(Records from a data collection)
_ _ _ _

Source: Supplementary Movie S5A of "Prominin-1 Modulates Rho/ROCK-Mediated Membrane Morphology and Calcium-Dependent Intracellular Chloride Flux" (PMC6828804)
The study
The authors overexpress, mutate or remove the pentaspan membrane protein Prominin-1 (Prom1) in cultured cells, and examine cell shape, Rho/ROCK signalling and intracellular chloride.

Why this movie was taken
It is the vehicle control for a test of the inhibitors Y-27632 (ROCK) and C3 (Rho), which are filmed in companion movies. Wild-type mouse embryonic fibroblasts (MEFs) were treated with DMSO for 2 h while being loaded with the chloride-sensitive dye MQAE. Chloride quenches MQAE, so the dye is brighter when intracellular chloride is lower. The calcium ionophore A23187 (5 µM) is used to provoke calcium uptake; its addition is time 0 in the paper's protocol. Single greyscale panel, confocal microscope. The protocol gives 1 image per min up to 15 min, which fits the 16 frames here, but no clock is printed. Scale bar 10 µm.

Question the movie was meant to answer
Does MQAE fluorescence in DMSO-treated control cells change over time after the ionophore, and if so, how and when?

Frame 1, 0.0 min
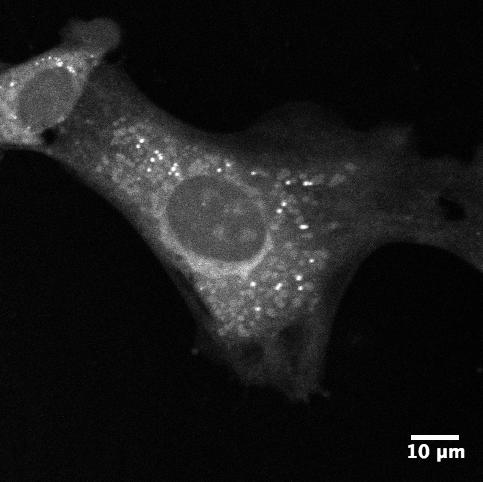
These mouse embryonic fibroblasts have taken up MQAE, whose emission falls when chloride collides with it, so their brightness serves as an inverse readout of intracellular chloride. Fibroblasts generally accumulate chloride above electrochemical equilibrium, largely through cotransporters such as NKCC1, so opening chloride channels tends to let it leave. A23187 carries calcium across membranes. If the calcium rise opens calcium-activated chloride channels, chloride should exit and MQAE should brighten. The companion movies ask whether such a response needs Rho and ROCK; these DMSO cells are filmed with that pathway uninhibited, to see whether the response occurs at all.

At the start, the central fibroblast is well spread and adherent, with broad, thin lamellae around an intact oval nucleus. MQAE is strongest in the cytoplasm hugging the nucleus and weaker in the nucleus and lamellae. Much of that gradient probably reflects cell thickness and dye partitioning, so it cannot be read as a chloride map. Around the nucleus lie many rounded, moderately bright organelles, perhaps mitochondria or endosomes, and a few intense puncta, probably vesicles that concentrate dye. The smaller neighbour has brighter cytoplasm but a nucleus about as bright as the central one; lower chloride should brighten both, so more dye or thickness in its cytoplasm is likelier. This single frame is the baseline for each cell; only change against it can report a chloride response.

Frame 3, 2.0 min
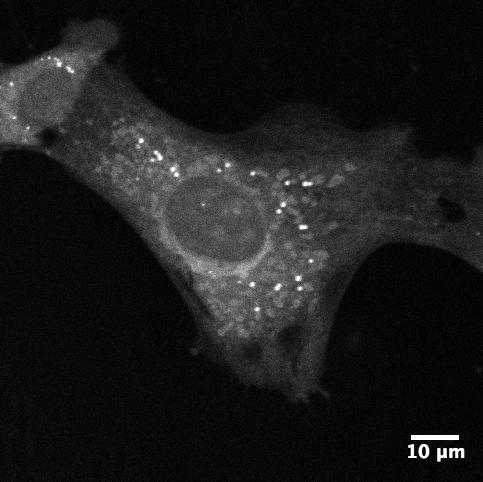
Neither fibroblast shows the cell-wide MQAE brightening that net chloride loss would produce in the first two minutes. Calcium entry through A23187 usually begins within seconds to minutes, so either chloride channels have not yet moved enough chloride, or uptake is balancing its exit.

Instead, MQAE is little changed at 1 min in the central cell, then by 2 min is about a sixth dimmer in its perinuclear crescent and across the neighbour. Chloride entry could quench the dye this way, but the dim, thin upper, right and lower lamellae gain about a fifth to a quarter of their small signal, and the intense puncta persist. That pattern argues against uniform bleaching or dye leak. A slight focal shift toward the substrate is the better explanation: both nuclear borders soften, the central nuclear outline widens slightly, and a tiny punctum over the nucleus sharpens.

The cell edges stay put, so no calcium-driven contraction is visible. The puncta barely move, consistent with vesicles that are mostly not being transported.

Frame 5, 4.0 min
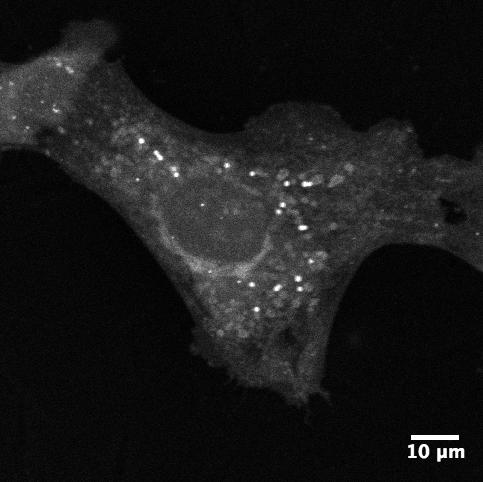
The fibroblasts still show no cell-wide MQAE brightening by 4 min, so there is no sign of net chloride loss. MQAE drops sharply at 3 min in the perinuclear cytoplasm and across the neighbour, to about two-thirds of the starting level, then holds there at 4 min. The neighbour's nucleus now barely stands out, while most of the thin lamellae keep gaining signal. Chloride diffuses through a cell this size within seconds, so a sustained cytosolic change should move the centre and lamellae the same way.

The opposite trends instead strengthen the focal-shift reading: the optical section now probably lies nearer the substrate. The central nucleus is cut in a wider profile, about 13% larger in area than at the start, and sharp lamellar margins come into view with fine filopodia or retraction fibres at the cell's lower tip, streaks probably reflecting cytoskeletal bundles, and small puncta not seen before. A modest chloride rise or some bleaching could be hidden beneath this.

The lamellar margins look more ruffled and faintly scalloped, but their outlines move little, so new protrusion is uncertain. The cell stays spread without contracting, and most intense vesicles remain in place.

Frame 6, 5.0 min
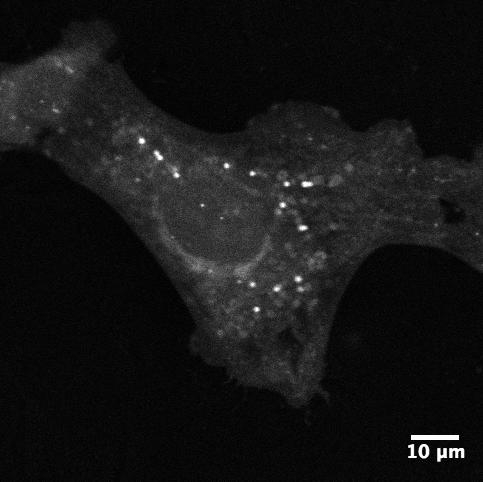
Both fibroblasts now dim together, the opposite of what net chloride loss would give, so an ionophore-evoked chloride efflux is still not apparent at 5 min. In one minute MQAE falls by about a quarter in the perinuclear cytoplasm, around the rounded organelles and in the neighbour, and by nearly a fifth in the central nucleus. This time the lamellae no longer gain but lose up to a fifth too. A shared decline fits a cytosolic chloride rise better than the earlier opposing trends did, but bleaching or dye leak would look the same, and one step cannot choose between them.

Focus probably still contributes: the central nucleus is cut in its widest profile yet, several puncta weaken while a small one over the nucleus sharpens, and the fine processes at the lower tip blur. Most intense vesicles keep their brightness and positions, perhaps because their dye is concentrated and shut off from cytosolic chloride.

The fibroblast stays spread. Small rounded swellings begin to show along the upper lamellar margin, probably blebs or local ruffles, without clear advance or contraction.

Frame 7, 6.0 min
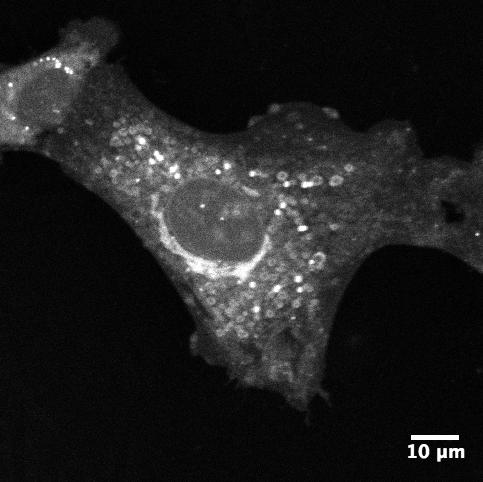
Both fibroblasts brighten abruptly between 5 and 6 min, the first change in the direction expected of chloride loss. MQAE more than doubles in the perinuclear crescent and organelle-rich cytoplasm and rises about 1.7-fold in the central nucleus and 1.8-fold across the neighbour. The lower lamella gains by a similar fraction, while the thin upper and right lamellae gain only a fifth to a third. All compartments move the way a cytosolic chloride fall would take them, but the fractions are too unequal for that to explain the whole pattern. For the same reason, a uniform change in detection is unlikely to explain it.

The optical section may have moved back partway: both nuclear borders sharpen and the central nuclear profile narrows. Yet small spots over the nucleus and fine puncta in the lamella stay in place and become brighter rather than fading, so focus alone does not account for the gain. This recovery makes bleaching or dye leak unlikely as the main cause of the earlier dimming.

Many more of the rounded organelles now show bright rims and dimmer centres, about 2 µm across. They may be vacuolated endosomes or calcium-swollen mitochondria, though sharper focus could simply reveal existing rings. The rounded swellings on the upper lamellar margin stand out clearly, and another appears on the lower flank; they are probably small blebs. The cell does not visibly contract.

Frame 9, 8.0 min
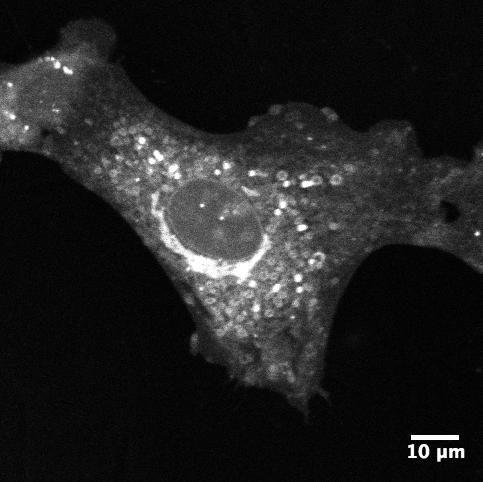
The central fibroblast is brighter at 8 min than at 6 min, as chloride loss would predict, but it does not get there steadily. MQAE in its perinuclear crescent drops at 7 min, then rebounds past its 6 min level, and the organelle-rich cytoplasm does the same. The thin upper lamella changes much less. The neighbour dims at 7 min too, and by 8 min regains its 6 min level in most of its cytoplasm and nucleus, but not in its far lobe or beside its row of vesicles, and its nuclear border fades into haze.

Two cells given the same ionophore could differ in chloride handling, but the blurred neighbour points to a change in focal level there. The central nucleus has a sharper, slightly smaller outline, as if cut at another height. However, fine puncta in its lamella stay as sharp as before or sharper, so focus need not explain all of this cell's gain and a modest chloride fall remains possible. The dip at 7 min means the 6 min rise alone should not be taken as the onset of a sustained response.

The rounded organelles keep their ring-like profiles and mostly hold position, suggesting stable compartments with dye-poor centres. The small swellings on the lamellar margin persist. The cell margins stay largely in place, without visible contraction.

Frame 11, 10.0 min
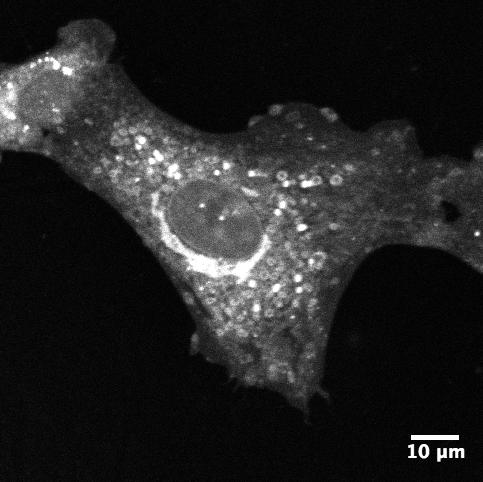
The central fibroblast edges upward from 8 to 10 min, so any continuing chloride loss is slow. Its organelle-rich cytoplasm, nucleus and right and lower lamellae gain a few to about 15%, while the upper lamella does not. The perinuclear crescent looks steady, but much of it is already too bright to register a further gain.

The neighbour makes the larger move, mostly by 9 min. MQAE rises by about half in its cytoplasm and by about 40% in its nucleus and far lobe, taking the cell above its starting level. Chloride equilibrates readily through nuclear pores, so a cytosolic fall should brighten nucleus and cytoplasm by similar fractions, as seen here. The nuclear border also re-sharpens and more vesicles come into view, so a shift in optical section contributes and the share due to chloride stays uncertain. That the central cell changes so little at the same minute argues against a rise imposed on the whole field.

The ring-like organelles and most vesicles hold position, and both cells stay spread without visible contraction.

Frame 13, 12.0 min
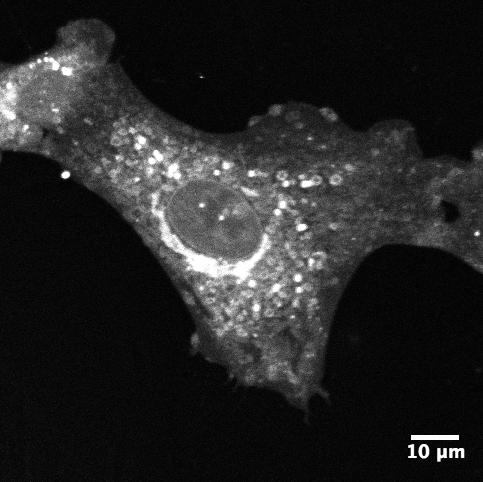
Both fibroblasts stay close to their 10 min level, so MQAE gives little sign of a further net chloride loss through 12 min. The central cell's organelle-rich cytoplasm, nucleus and most lamellae show only minor variation or a gain of a few percent at 11 and 12 min, and the neighbour keeps its bright perinuclear zone. Chloride exit and uptake may be nearly balanced, or the ionophore may have shifted chloride little; nearly steady fluorescence cannot separate these. With the central nuclear border still sharp, this plateau is less affected by focus than the earlier swings.

The ring-like organelles keep their crisp rims and dimmer centres and their clusters stay in place, so they show no progressive swelling or loss. The intense vesicles also barely move. An intense particle about 2 µm across appears against the outside of the lower cell margin only at 12 min, along with a speck in the medium. Nothing at that margin precedes it, so material arriving from the medium is likelier than a vesicle shed by the cell. Neither fibroblast visibly contracts.

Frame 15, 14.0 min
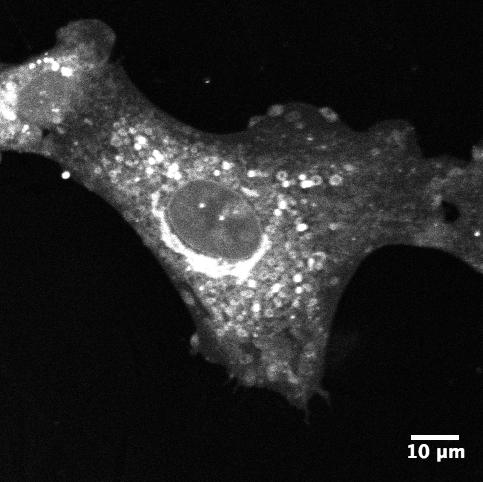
The central fibroblast's MQAE is flat at 13 min, then rises by several percent at 14 min in the organelle-rich cytoplasm, while the nucleus barely follows and most lamellae do not. The neighbour brightens more, by about a tenth, in both cytoplasm and nucleus. Net cytosolic chloride loss should brighten all compartments by a similar fraction, so the neighbour fits a small late efflux better than the central cell does.

A small shift in optical section probably contributes: both nuclei become slightly smaller in profile, and round organelle profiles come into view near the central cell's lower tip. If chloride did fall, it did so modestly. Without Rho or ROCK inhibition, these cells show only a small gain between 10 and 14 min, not a strong new response.

The ring-like organelles and intense vesicles keep their places, arguing against progressive swelling or active transport, and neither cell contracts. The bright particle outside the lower margin has stayed fixed since 12 min, so it has probably stuck to the substrate or cell edge; its origin remains unknown.

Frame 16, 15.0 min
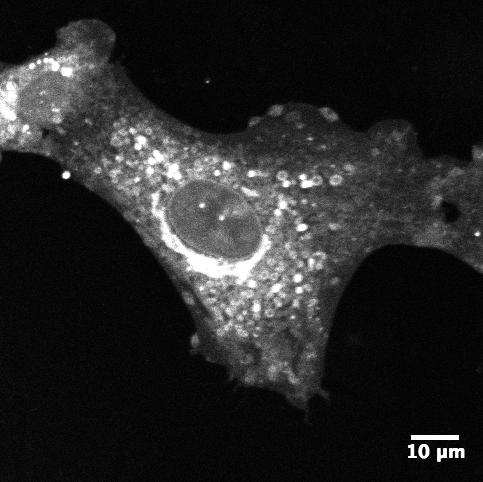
The central fibroblast holds its 14 min gain at 15 min and edges up by a few percent in its organelle-rich cytoplasm, as does the neighbour, with no new abrupt brightening to indicate a burst of chloride loss. The nucleus and most lamellae are unchanged, and most of the perinuclear crescent is too bright to register a further gain.

Over the whole movie, the central cell's perinuclear MQAE dims to about half by 5 min, jumps at 6 min, dips at 7 and rebounds by 8, then climbs slowly. It ends about 1.4 times its starting level in the organelle-rich cytoplasm and 1.2 times in the nucleus. The neighbour ends about 1.5 times brighter in both nucleus and cytoplasm. This persistence in two cells and two compartments fits a delayed, modest chloride loss. The uneven size of the gain in the central cell and the shifts in optical section keep this unproven.

Ring-like organelles and intense vesicles remain in place, and the cells stay spread, with the small marginal swellings still present. Under DMSO, any calcium entry produced no visible contraction.

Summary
MQAE is quenched by chloride, so these fibroblasts should brighten if calcium brought in by A23187 opens chloride channels and chloride leaves. Instead, MQAE first falls to about half by 5 min in the perinuclear cytoplasm and the neighbour, while most lamellae gain until 4 min. Both cells brighten abruptly at 6 min, dip at 7 and partly or fully rebound by 8. The central cell then climbs slowly to 15 min. The neighbour jumps at 9 min and also climbs.

Focus moving toward the substrate probably explains much of the early dimming, because the nuclear profile widens as basal puncta sharpen. It explains the later gain less well: those puncta stay sharp and brighten at 6 min. By 15 min the central organelle-rich cytoplasm is about 1.4 times its starting level and its nucleus 1.2 times. The neighbour gains about 1.5-fold in both compartments. The thin lamellae also end brighter, though focus inflates that comparison. Ring-like organelles become clearer from 6 min. Neither cell visibly contracts.

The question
Partly. MQAE fluorescence does change in the DMSO control: it dips to 5 min, rises sharply at 6 min with a reversal at 7, and from 8 min drifts upward in the central cell, while the neighbour passes its starting level at 9 min. Both cells end brighter in cytoplasm and nucleus, which fits a delayed, modest chloride loss. Focus shifts, crescent saturation and the unequal gain across the central cell leave it unproven. In the companion movies, cells given Y-27632 brighten slightly by 4 min and then fall below their start, whereas those given C3 rise steadily. Wild-type cells in Movie S3A also brighten abruptly, at 7 min, with a sharpened nucleus. With one short movie per condition and no ionophore-free control, these cannot show that A23187 caused the change or settle the role of Rho/ROCK.

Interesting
1. The central cell's perinuclear crescent and organelle-rich cytoplasm brighten more than its nucleus, but the neighbour's nucleus and cytoplasm brighten alike. The central cell may add chloride loss from endomembranes, or dye moving into them, to a cytosolic change. The difference is clear, the cause a guess. Z-stacks with an ER or Golgi marker and a ratiometric chloride sensor in cytosol and nucleus would test this.

2. Rounded organelles about 2 µm across are already present at 0 min, some faintly ring-like; clear rings are more numerous from 6 min and persist. Mitochondria in fibroblasts become globular and ring-like within 10 min of losing membrane potential (PMC5762872), so calcium-stressed mitochondria are possible, as are vacuolated endosomes or a changed section. I am moderately sure of the appearance and unsure of any shape change. Mitochondrial and endosomal markers in z-stacks, with calcium-free medium as a control, could decide.

3. Rounded swellings along the upper lamellar margin first show faintly at 5 min, are clear at 6 min, and remain to 15 min; one more lies on the lower flank. They could be small blebs, ruffles or macropinosomes, and blebs seem likeliest. Their presence is fairly certain, their identity not. A membrane dye, fluid-phase dextran and F-actin imaging would separate these.

_ _ _ _

» **Exercise requirements**: From the data above, return only the lines starting at the line that holds "Question the movie was meant to answer" and ending at the line that holds "These mouse embryonic", word for word and without pictures.

» **Answer section**:
Question the movie was meant to answer
Does MQAE fluorescence in DMSO-treated control cells change over time after the ionophore, and if so, how and when?

Frame 1, 0.0 min
These mouse embryonic fibroblasts have taken up MQAE, whose emission falls when chloride collides with it, so their brightness serves as an inverse readout of intracellular chloride. Fibroblasts generally accumulate chloride above electrochemical equilibrium, largely through cotransporters such as NKCC1, so opening chloride channels tends to let it leave. A23187 carries calcium across membranes. If the calcium rise opens calcium-activated chloride channels, chloride should exit and MQAE should brighten. The companion movies ask whether such a response needs Rho and ROCK; these DMSO cells are filmed with that pathway uninhibited, to see whether the response occurs at all.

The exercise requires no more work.